Do note however, that as long as this filter is in effect, the device status in ZCC for Assignment Status will remain as "Pending" for devices rather than move to "Not Effective"
#4 - PatchMagenment and the PatchScanAuditLog table
Patch Management Customers should take care to limit the size of the PatchScanAuditLog table.  The sole purpose of this table is for the “Dashboard” report in the ZCC.  It is recommended to not retain the data any longer than 90 days unless absolutely necessary.  Consider retaining for only 30 days or less on systems experiencing database performance constraints.   ZCM 11.x allows the retention period to be configured via the ZCC and the servers will automatically control the growth of this table. 
(ZCC > Configuration > Patch Management > Dashboard and Trending > Days to Store Data in Database.)

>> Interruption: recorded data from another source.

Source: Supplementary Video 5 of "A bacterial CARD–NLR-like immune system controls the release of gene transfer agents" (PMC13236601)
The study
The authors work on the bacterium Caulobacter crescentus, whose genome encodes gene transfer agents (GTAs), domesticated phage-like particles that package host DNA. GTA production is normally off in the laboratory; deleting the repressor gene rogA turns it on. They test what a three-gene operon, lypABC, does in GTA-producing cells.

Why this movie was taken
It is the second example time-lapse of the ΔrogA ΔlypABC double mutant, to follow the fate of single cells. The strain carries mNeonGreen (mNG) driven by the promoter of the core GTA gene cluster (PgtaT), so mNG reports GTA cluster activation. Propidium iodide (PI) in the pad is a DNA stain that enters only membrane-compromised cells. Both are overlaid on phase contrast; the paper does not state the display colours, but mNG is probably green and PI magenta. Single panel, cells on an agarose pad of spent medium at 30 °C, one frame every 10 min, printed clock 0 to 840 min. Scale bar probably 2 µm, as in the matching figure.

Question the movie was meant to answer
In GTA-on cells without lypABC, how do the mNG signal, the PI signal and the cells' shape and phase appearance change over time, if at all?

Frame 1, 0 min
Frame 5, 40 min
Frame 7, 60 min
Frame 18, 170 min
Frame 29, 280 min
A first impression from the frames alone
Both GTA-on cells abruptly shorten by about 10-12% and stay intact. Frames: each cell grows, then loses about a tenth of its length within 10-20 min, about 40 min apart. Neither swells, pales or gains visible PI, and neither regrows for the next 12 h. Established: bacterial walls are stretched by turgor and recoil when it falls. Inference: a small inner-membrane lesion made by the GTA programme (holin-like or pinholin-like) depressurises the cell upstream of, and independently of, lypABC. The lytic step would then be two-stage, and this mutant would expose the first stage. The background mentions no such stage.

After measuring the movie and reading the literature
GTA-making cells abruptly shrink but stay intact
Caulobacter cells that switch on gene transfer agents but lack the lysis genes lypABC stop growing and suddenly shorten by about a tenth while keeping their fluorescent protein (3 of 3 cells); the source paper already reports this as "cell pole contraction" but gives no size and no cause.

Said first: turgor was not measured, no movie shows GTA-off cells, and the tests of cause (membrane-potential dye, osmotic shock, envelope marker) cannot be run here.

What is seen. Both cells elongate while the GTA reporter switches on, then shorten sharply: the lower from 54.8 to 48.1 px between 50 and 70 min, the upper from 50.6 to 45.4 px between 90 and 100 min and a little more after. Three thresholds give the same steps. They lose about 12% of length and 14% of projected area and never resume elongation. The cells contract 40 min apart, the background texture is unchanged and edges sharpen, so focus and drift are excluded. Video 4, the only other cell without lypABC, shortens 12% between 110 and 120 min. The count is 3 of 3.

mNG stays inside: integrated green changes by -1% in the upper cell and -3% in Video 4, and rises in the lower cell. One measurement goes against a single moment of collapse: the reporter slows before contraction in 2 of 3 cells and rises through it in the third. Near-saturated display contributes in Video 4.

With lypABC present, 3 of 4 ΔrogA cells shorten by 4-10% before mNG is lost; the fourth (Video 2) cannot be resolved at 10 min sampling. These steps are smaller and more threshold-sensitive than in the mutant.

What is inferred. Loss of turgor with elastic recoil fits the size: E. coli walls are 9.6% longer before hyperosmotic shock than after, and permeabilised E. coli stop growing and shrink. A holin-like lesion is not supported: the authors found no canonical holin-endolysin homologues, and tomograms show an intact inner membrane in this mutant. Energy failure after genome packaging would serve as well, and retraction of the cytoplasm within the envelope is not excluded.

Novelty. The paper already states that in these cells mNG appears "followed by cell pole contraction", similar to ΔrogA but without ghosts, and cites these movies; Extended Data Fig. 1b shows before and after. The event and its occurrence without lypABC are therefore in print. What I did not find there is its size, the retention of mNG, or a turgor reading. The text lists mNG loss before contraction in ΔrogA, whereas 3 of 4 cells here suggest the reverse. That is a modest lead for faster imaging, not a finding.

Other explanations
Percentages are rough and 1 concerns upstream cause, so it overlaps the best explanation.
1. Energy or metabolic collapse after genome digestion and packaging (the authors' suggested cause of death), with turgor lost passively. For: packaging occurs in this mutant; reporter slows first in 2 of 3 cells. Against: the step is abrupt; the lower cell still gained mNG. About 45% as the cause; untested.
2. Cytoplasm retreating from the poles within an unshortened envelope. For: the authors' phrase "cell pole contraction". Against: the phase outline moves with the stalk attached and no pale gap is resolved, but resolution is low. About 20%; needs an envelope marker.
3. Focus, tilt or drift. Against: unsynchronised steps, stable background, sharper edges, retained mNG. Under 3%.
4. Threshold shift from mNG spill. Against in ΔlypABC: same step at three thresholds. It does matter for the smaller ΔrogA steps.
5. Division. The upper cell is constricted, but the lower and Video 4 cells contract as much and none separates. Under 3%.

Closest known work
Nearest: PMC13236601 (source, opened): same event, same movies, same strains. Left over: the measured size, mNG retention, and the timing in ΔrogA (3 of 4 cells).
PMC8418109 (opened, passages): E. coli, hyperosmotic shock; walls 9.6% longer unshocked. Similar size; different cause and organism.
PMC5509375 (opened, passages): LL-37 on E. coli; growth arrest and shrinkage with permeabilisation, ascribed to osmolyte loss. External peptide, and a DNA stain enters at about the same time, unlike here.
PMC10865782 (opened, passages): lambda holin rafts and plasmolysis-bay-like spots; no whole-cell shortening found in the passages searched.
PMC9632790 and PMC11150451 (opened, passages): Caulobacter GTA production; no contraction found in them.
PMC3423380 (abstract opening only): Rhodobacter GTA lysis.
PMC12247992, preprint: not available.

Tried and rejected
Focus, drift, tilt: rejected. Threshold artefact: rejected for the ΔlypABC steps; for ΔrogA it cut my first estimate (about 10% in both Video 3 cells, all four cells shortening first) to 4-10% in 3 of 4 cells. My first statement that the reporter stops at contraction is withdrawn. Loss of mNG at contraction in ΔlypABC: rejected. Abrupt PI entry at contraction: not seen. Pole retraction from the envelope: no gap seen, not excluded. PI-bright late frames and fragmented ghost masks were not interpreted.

ZCM 10.3.x and earlier required the following SQL script to be run on a regular basis to limit the data retention in the PatchScanAuditLog table to 90 days:
delete from PATCHSCANAUDITLOG where createddate < CONVERT(VARCHAR(30), dateadd(d,-90,getDate()), 101)
(Hint: Along with limiting the retention history for patches, set the Dashboard Trending report to run during the off hours to avoid it potentially regenerating itself during a busy period of the day.)

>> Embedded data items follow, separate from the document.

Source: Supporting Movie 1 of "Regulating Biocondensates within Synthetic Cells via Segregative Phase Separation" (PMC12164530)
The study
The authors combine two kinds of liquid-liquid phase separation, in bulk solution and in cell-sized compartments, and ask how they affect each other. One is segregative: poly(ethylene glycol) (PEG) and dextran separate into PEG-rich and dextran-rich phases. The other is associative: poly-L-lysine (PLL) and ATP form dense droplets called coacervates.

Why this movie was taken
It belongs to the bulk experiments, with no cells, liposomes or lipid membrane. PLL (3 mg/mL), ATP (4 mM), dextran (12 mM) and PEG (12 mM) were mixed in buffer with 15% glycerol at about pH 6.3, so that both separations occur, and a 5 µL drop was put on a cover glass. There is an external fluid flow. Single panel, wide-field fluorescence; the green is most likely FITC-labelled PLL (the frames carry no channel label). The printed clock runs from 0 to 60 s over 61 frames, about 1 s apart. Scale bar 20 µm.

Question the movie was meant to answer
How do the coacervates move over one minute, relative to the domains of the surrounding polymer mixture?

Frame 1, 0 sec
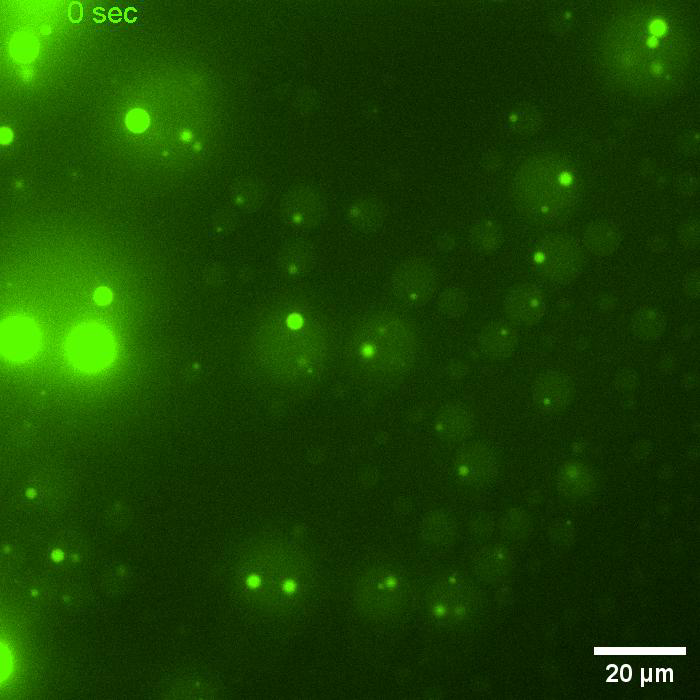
This cell-free mixture undergoes two phase separations at once. Positively charged PLL and negatively charged ATP attract each other and condense into coacervates, whereas PEG and dextran exclude each other and form two watery phases with very low interfacial tension. In related mixtures, coacervates often prefer the dextran-rich phase, so the domains here are probably dextran-rich droplets in a PEG-rich medium, although neither polymer is labelled. The movie tests whether coacervates travel with these domains under flow, move within them, or cross their boundaries, and whether those sharing a domain meet and fuse.

At time zero both separations are already well advanced. PLL, the probable source of the signal, is concentrated in compact round coacervates, from about 1 µm to roughly 11 µm across. Most lie within or against dimmer round domains about 5–18 µm wide, which suggests that these domains also take up a little dissolved PLL. Haze around the largest coacervates is partly out-of-focus light, so it cannot define a domain edge. Many coacervates sit off-centre, some apparently at the domain rim, which may reflect interfacial wetting, settling or drag. Larger domains tend to hold larger or several coacervates, consistent with domains merging and pooling their contents, but a single frame cannot show that history or any motion.

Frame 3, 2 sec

#5 - Excessive Growth of Inventory Tables due to "Null Record Changes" as well as Historical Data.
The growth of the ZCM inventory tables can also cause unecessary growth.  The NC_CompChanges table in particular may have grown very large due to ZCM incorrectly recording changes to a devices inventory when no change occurs.  TID 7004915 - ZENworks Database grows rapidly due to NC_CompChanges table contains some SQL scripts that can reduce the size if faulty change records exist.  The NC_CompChanges table and index should be rebuilt if it had experienced excessive growth.
Also prior to ZCM 11.2 there was not any way to remove historical inventory data.  This could be of particular concern to ZAM customers who monitor process usage, since process usage can consume a significant amount of database resources.  Section 2.4.3 of the “Assset Inventory Reference Guide” details how to perform this in ZCM 11.2  Again, Rebuilding the related tables and indexes is recommended after a major pruning of historical inventory data.

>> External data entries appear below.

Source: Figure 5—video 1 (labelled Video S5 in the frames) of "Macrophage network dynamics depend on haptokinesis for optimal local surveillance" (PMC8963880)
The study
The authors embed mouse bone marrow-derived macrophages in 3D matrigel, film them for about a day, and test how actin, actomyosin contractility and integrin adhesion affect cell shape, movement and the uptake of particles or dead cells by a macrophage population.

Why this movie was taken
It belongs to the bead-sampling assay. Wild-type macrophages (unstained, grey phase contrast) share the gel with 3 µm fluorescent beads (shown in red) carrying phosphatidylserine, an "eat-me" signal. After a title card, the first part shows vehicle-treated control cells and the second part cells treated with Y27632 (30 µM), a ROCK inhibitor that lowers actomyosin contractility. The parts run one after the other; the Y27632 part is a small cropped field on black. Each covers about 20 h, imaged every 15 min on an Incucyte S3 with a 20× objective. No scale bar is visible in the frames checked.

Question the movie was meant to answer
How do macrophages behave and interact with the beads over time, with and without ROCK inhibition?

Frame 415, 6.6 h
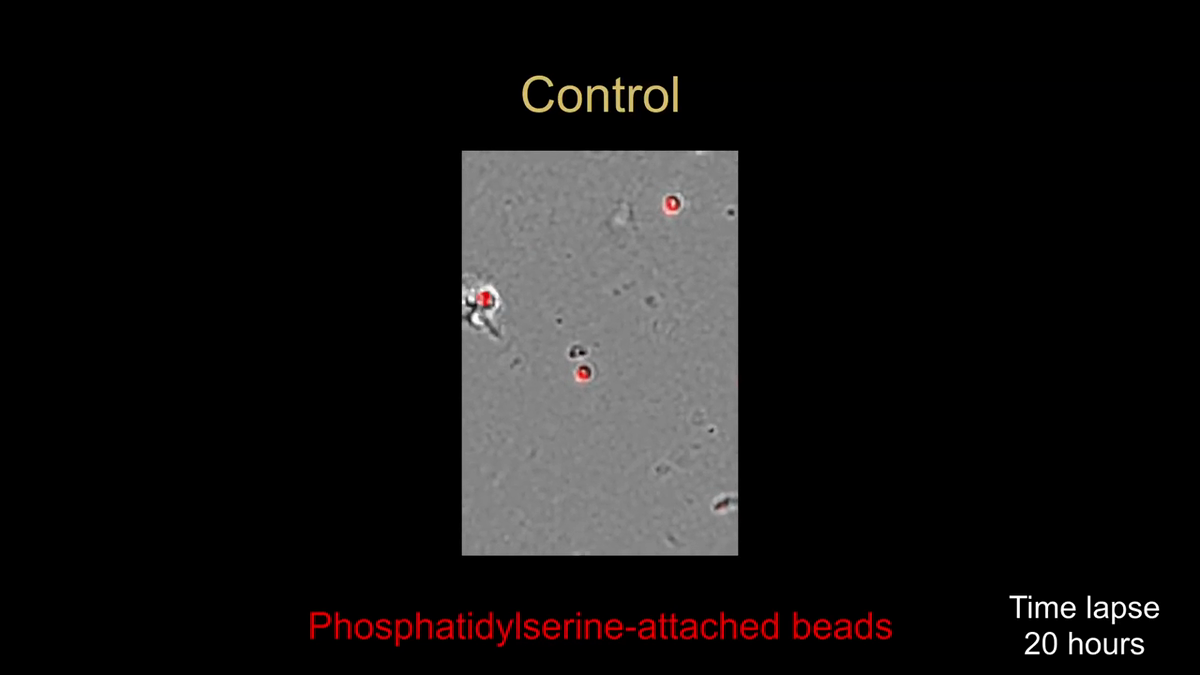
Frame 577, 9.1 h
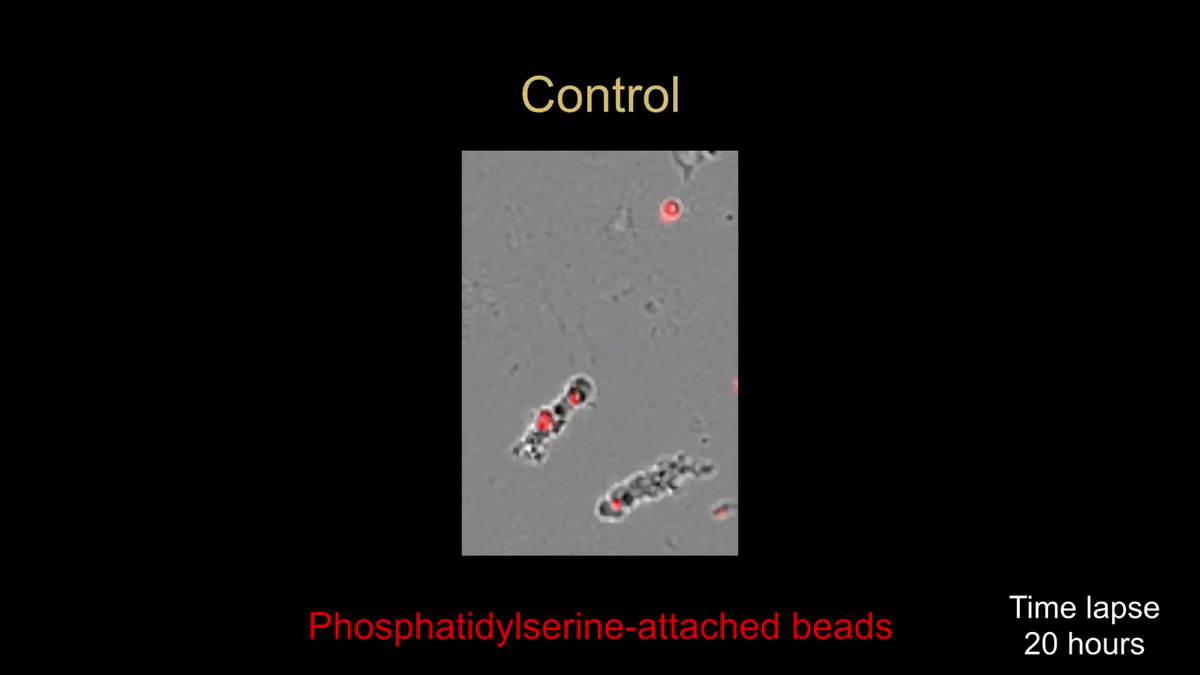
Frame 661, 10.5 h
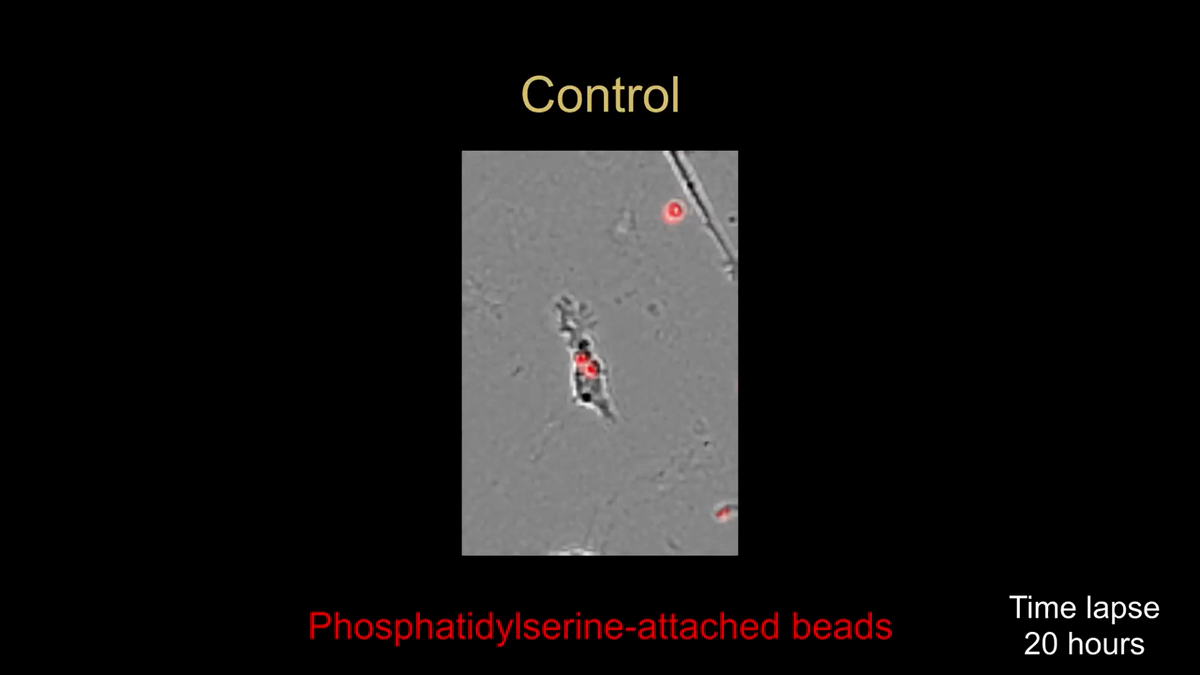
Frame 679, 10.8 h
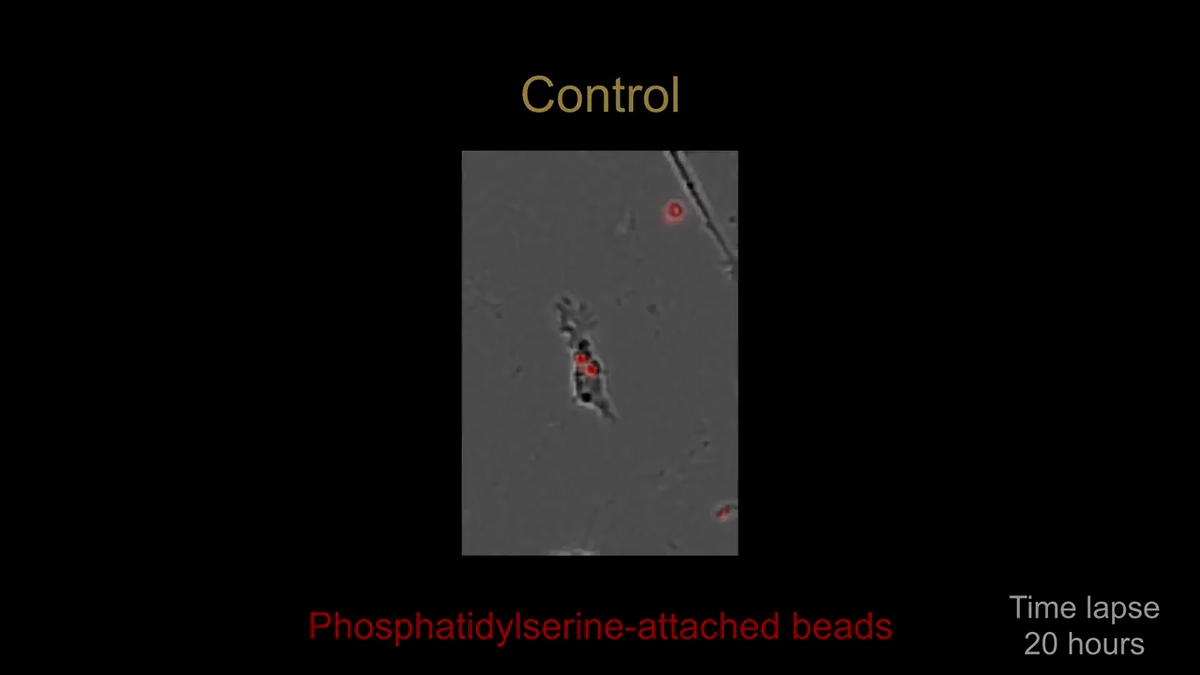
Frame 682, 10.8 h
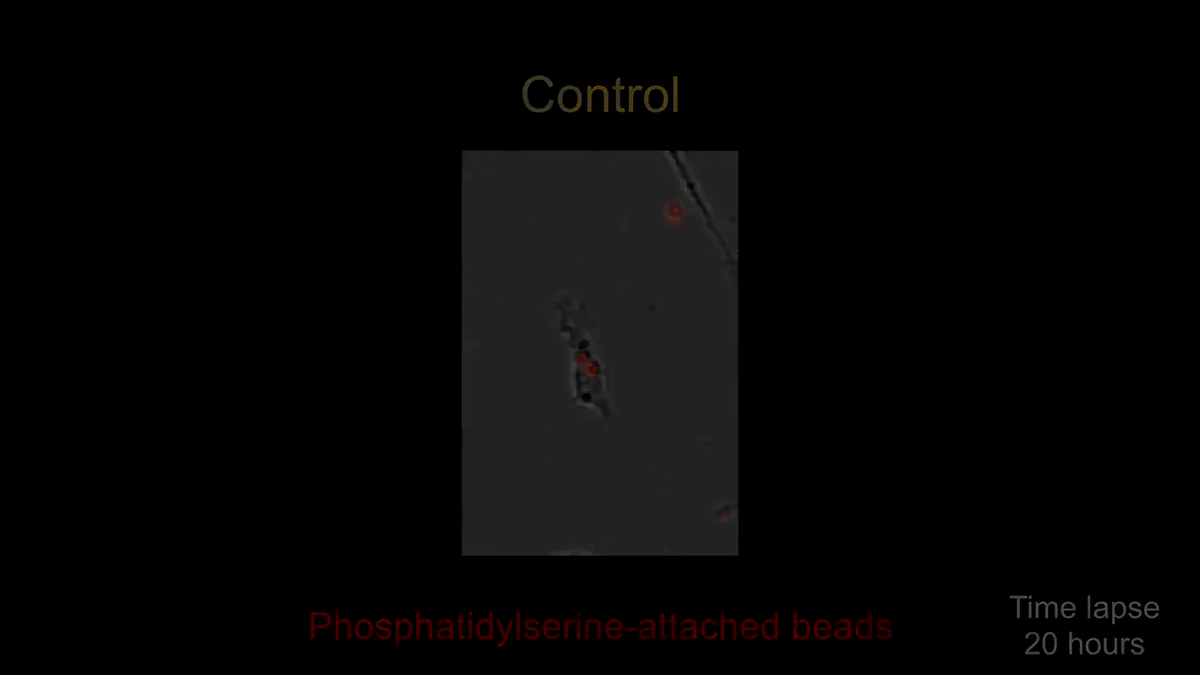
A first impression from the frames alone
Long-lived imprint where a control macrophage had been. After the macrophage leaves its starting site, a faint wedge-shaped mark stays there. It recurs from about 5.1 h to the held final image, roughly 12 h of recording if labels are scaled to 20 h. It was not evident beside the cell in the opening image. The notes mention a veil left at 4.0 h but not that a mark persists at the site. It could be a cavity or plastically deformed matrix, proteolysed gel, or membrane left behind. Vacated sites in the Y27632 field look cleaner by comparison, and the line left at 19.4 h is gone by 20.0 h. This raises the guess that lasting matrix remodelling depends on contractility.

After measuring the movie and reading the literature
Faint lasting mark where one macrophage sat
In one control field, a faint fixed mark about 8 by 5 micrometres stayed for at least 13 hours where one macrophage had first sat in the gel; what it is made of is unknown, and nothing here shows that it depends on cell contraction.

First, what was not or could not be tested. The site was never seen before the cell, since the macrophage covers it from the first image. No matrix label, membrane dye or protease inhibitor exists in the movies, so material and mechanism are untested. The test for repeats came out against a common effect: 0 of 53 testable wild-type start objects in two types of movie, some of them not macrophages, gave a mark of comparable strength, although 8 of 53 passed a looser test that later cells contaminate and that underdetects strong marks.

What is seen is one mark at one site. The control macrophage steps off its starting spot and has left for good by about 6.5 h. A bright core with dark flanks then stays fixed to the gel in 54 of 54 recorded images, about 13 h, at 0.93-0.98 correlation with its own template, where most empty patches reach 0.26-0.41. Nine images outside the template give 0.94-0.97. It is visible by eye from about 4 h, but the correlation there is only 0.03-0.15. The authors' own panels show it without comment, so it is not a movie-compression effect.

A double line where the upper process had lain is mostly gone by 6.5 h, with an uneven course. In this one cell the body site kept its change longer.

That the mark is an imprint in the gel is inference. Cells are mixed in before the gel sets for 30 min, so a cast cavity is possible, and widening or proteolysis could add to it. One neutrophil's place in Fig 7 video 2 keeps a faint ring, but a second ring there has no seen source, and two eaten beads in the control field left nothing obvious. Cells are also spun down and mostly move low in the gel, so residue on or near the well bottom is a live rival, as is a defect hidden beneath the cell.

The contractility guess is not supported. There is one field per condition. A hand-chosen vacated Y27632 spot shows a faint patch at 3.1 times null, yet flat gel nearby correlates almost as well over time, and the other testable Y27632 start site fails. Neither presence nor absence under Y27632 is shown.

The nearest work opened reports lasting channels and densified matrix left by cancer cells in plastic gels; Matrigel tunnelling by mouse marrow myeloid cells is also known. What is left as new is one followed macrophage example of unknown material.

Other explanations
1) Membrane, debris or adhesive residue left by the cell, in the gel or on the well bottom (about 25%). For: a veil is seen as it leaves; cells are spun down and most move in the lower part of the gel. Against: unchanged shape for 13 h; no dye, so not excluded. 2) Pre-existing gel defect or out-of-focus object under the cell (about 23%). For: site covered at the first image; static debris is common here; only one such site. Against: it lies under the cell body and meets the process line. 3) Compression or frame-repeat ghost (about 2%). Against: 54 recorded images, drift-following, and present in printed panels. 4) Contractility-dependent remodelling (below 5% on this evidence): 1 control and 1 Y27632 field. A hand-chosen vacated spot in the Y27632 field gives 3.1x null, split-half 0.86, null median 0.64; its epochs correlate 0.93, 0.78, 0.84, but nearby flat gel gives 0.59 median and 0.78 at the 95th percentile. The other testable Y27632 start site fails on correlation (0.36). So a Y27632 imprint is neither shown nor excluded, and its absence is not shown either.

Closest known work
Nearest: PMC6175826 (opened). Cancer cells in plastic alginate/basement-membrane gels leave lasting channels, still there 3 h after cell lysis, and densified matrix where protrusions formerly extended. Same: gel change outlasting the cell. Differs: cancer cells, labelled synthetic matrix, mechanism tested. PMC3578809 (opened): mouse bone marrow CX3CR1+ cells tunnel in Matrigel with protease activity and Rho signalling. Same: marrow myeloid cells, Matrigel. Differs: 5-day assay, no vacated site followed. PMC5936769, PMC8115330, PMC8130409 (search openings only): protease-dependent myeloid migration, podosome degradation. Left as new: at most one followed example of a macrophage site in matrigel, of unknown material.

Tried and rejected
Pixelwise texture comparison of visited and never-visited gel: L-E RMS 2.73 v 1.63 control field, 1.46 v 1.19 Y27632, 1.59 v 1.16 Fig 1 video 1, 1.88 v 1.88 Itgb1-/- bead field; cell edges and unequal averaging inflate it, so it proves neither imprints nor a drug or integrin effect. Per-site test (pass = SD above 97.5% of null and split-half above 0.6): wild type 5 of 36 in Fig 1 video 1, 0 of 4 in Fig 1 video 2, 3 of 13 in Fig 7 video 2; Itgb1-/- 2 of 4, one at 4.3x but beside a cell edge; one Fig 1 video 2 wild-type site at 4.5x fails on correlation (0.44). Chance alone would give about 1-2 of 53, but passes are contaminated by later cells by eye. The test used only 14 free images at the control mark because the mark itself counts as active. A possible second control mark at the left edge (SD 5.1 before, 9.0 at n62, 6.2 at n78) fades and is not counted. First FFT call failed and was replaced. A right-edge strip of the control field was not analysed.

#6 - Bundles containing an excessive number of individual pieces of content
Bundles with an excessive number of individual pieces of content may cause both database overhead and slow bundle delivery.  Depending on how it is configured, a bundle that delivers a large number of files may store each of them individually with separate entries in the ZCM database or it may store all the files as a single package with a single entry in the database.  When stored as a single package, there is reduced database overhead and the time to deliver the files to a manage device tends to be much lower.  MSI bundle install actions starting with ZCM 11.1, will store all of the related files as a single piece of content.  ZCM 11.1 also allows for the “Install Directory” action to optionally upload the directory as a single piece of content.  Rebuilding old bundles that contain a very large number of individual pieces of content so that they only contain a few pieces of content may help lower database overhead for a host of functions ranging from bundle installs to content synchronization.  The following SQL query will generate a list in descending order containing the number of pieces of content for each bundle by GUID.
SELECT containingobjectuid, count(*) FROM zlinkedobject WHERE containingobjectuid IN (SELECT zuid FROM zbundle) group by containingobjectuid order by count(*) desc
Use “zman ogn” for the GUIDs returned in the query above to get the name of the bundles with excessive content to see if it can be recreated so that it has less overhead.